*** Opening SUPPLIED MATERIAL ***
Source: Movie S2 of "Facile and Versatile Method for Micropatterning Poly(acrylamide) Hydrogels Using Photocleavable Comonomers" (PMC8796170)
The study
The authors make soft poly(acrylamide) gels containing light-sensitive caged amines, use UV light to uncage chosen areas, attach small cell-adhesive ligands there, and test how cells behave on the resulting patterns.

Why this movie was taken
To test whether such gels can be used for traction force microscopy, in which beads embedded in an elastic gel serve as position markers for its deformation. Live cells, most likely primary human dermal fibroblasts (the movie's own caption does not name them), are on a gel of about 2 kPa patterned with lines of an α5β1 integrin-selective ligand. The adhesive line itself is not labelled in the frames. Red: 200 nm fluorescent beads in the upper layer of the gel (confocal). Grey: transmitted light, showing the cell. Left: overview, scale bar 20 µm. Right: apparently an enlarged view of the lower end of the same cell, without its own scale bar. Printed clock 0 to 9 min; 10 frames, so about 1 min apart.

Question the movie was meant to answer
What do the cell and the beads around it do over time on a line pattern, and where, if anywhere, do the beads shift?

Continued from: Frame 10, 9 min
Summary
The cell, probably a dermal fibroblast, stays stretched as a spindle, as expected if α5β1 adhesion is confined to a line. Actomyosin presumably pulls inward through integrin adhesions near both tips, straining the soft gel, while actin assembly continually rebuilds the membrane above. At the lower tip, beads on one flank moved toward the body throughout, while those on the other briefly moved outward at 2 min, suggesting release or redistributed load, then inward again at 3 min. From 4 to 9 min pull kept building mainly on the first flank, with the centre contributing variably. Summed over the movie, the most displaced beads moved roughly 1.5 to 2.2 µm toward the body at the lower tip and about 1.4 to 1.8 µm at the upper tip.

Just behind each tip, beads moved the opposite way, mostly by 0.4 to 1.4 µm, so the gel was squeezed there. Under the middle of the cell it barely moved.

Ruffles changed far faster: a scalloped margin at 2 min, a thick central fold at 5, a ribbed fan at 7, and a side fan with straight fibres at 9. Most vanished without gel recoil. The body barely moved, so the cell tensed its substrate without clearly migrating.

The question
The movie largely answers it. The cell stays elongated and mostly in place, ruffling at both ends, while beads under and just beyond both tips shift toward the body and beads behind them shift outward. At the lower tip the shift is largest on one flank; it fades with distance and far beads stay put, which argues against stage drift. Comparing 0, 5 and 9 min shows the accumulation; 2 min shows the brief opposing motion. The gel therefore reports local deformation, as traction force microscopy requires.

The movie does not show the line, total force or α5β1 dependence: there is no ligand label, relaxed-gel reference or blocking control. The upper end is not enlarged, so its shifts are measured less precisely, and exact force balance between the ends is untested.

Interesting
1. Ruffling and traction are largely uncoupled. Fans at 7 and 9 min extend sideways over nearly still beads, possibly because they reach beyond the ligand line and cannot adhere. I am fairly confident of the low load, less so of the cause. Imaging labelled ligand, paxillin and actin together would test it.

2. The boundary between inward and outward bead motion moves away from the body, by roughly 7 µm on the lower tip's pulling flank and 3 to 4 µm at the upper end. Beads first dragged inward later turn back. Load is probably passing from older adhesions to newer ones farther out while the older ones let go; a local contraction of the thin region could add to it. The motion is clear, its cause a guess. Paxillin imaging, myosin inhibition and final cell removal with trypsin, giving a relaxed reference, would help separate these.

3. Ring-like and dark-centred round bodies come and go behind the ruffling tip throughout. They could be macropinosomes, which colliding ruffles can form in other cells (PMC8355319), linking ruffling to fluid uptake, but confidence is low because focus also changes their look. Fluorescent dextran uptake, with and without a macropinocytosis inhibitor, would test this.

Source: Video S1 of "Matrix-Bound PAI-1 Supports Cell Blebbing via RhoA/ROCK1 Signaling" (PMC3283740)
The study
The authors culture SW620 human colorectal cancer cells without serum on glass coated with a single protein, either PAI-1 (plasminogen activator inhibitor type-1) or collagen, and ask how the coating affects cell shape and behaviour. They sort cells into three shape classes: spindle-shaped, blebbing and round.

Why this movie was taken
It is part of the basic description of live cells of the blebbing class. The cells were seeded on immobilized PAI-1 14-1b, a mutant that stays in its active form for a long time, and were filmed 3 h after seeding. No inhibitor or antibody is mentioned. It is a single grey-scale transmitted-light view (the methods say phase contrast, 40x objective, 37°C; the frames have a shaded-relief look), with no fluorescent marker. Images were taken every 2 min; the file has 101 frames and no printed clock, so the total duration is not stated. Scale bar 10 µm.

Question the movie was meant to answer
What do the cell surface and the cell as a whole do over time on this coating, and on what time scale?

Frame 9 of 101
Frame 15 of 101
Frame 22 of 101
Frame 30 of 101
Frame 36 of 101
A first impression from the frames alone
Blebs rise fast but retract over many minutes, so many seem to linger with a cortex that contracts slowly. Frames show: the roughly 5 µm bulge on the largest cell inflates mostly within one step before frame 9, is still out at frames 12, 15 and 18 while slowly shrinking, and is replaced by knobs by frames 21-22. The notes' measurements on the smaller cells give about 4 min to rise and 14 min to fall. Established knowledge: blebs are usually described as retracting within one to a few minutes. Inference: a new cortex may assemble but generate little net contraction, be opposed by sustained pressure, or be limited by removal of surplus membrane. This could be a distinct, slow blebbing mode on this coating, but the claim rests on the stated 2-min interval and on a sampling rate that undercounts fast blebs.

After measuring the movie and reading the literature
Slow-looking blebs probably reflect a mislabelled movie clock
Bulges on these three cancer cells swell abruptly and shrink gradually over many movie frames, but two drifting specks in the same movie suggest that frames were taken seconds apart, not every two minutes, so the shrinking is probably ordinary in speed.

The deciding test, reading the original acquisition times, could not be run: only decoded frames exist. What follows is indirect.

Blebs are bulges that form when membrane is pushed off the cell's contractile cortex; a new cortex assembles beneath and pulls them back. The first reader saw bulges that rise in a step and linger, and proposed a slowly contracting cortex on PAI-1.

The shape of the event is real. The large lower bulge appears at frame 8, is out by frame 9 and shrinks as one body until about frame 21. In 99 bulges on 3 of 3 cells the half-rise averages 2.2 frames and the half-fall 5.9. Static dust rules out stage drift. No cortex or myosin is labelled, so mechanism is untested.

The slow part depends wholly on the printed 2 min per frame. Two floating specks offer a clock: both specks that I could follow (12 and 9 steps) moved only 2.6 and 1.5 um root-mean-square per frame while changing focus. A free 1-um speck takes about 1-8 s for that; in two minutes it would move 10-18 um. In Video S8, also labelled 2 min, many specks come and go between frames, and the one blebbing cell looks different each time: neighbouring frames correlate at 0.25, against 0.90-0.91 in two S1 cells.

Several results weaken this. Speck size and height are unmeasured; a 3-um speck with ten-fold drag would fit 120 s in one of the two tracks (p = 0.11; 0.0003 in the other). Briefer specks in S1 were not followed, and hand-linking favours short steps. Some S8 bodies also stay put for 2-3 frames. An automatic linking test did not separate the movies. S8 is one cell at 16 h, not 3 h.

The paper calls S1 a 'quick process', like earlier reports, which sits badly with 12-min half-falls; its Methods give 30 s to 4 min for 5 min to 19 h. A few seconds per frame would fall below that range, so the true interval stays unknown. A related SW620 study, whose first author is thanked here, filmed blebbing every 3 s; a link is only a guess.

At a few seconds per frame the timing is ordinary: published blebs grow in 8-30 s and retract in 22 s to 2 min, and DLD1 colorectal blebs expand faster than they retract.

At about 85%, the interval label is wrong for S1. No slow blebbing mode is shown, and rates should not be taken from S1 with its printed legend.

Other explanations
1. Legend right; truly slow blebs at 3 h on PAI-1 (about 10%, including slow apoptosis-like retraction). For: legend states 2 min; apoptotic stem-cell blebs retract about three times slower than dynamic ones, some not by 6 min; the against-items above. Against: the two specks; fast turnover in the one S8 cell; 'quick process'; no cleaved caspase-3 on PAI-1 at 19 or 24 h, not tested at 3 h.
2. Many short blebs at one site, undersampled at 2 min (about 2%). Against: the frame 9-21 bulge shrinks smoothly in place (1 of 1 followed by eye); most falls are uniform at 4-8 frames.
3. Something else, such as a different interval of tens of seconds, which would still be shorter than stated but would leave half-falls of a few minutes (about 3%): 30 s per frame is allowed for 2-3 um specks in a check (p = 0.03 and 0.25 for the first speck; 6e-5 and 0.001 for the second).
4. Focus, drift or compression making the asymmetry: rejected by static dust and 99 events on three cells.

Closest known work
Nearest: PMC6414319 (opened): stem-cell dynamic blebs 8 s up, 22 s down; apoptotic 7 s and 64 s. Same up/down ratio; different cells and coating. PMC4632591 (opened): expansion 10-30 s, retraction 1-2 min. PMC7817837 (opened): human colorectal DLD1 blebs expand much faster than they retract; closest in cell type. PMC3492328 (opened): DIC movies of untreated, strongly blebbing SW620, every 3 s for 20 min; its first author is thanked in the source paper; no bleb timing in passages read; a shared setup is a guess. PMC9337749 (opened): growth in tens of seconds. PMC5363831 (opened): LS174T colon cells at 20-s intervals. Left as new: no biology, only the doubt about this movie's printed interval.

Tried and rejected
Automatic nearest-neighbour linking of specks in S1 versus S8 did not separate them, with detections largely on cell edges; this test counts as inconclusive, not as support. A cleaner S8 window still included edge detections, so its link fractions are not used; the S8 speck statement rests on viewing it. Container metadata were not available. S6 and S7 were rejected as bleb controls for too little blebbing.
*** Closing SUPPLIED MATERIAL ***
> _GOAL OF THE EXERCISE_:
If a line in the records has the word "acrylamide", copy that line.

> _RESPONSE TO THE TASK_:
Source: Movie S2 of "Facile and Versatile Method for Micropatterning Poly(acrylamide) Hydrogels Using Photocleavable Comonomers" (PMC8796170)
The authors make soft poly(acrylamide) gels containing light-sensitive caged amines, use UV light to uncage chosen areas, attach small cell-adhesive ligands there, and test how cells behave on the resulting patterns.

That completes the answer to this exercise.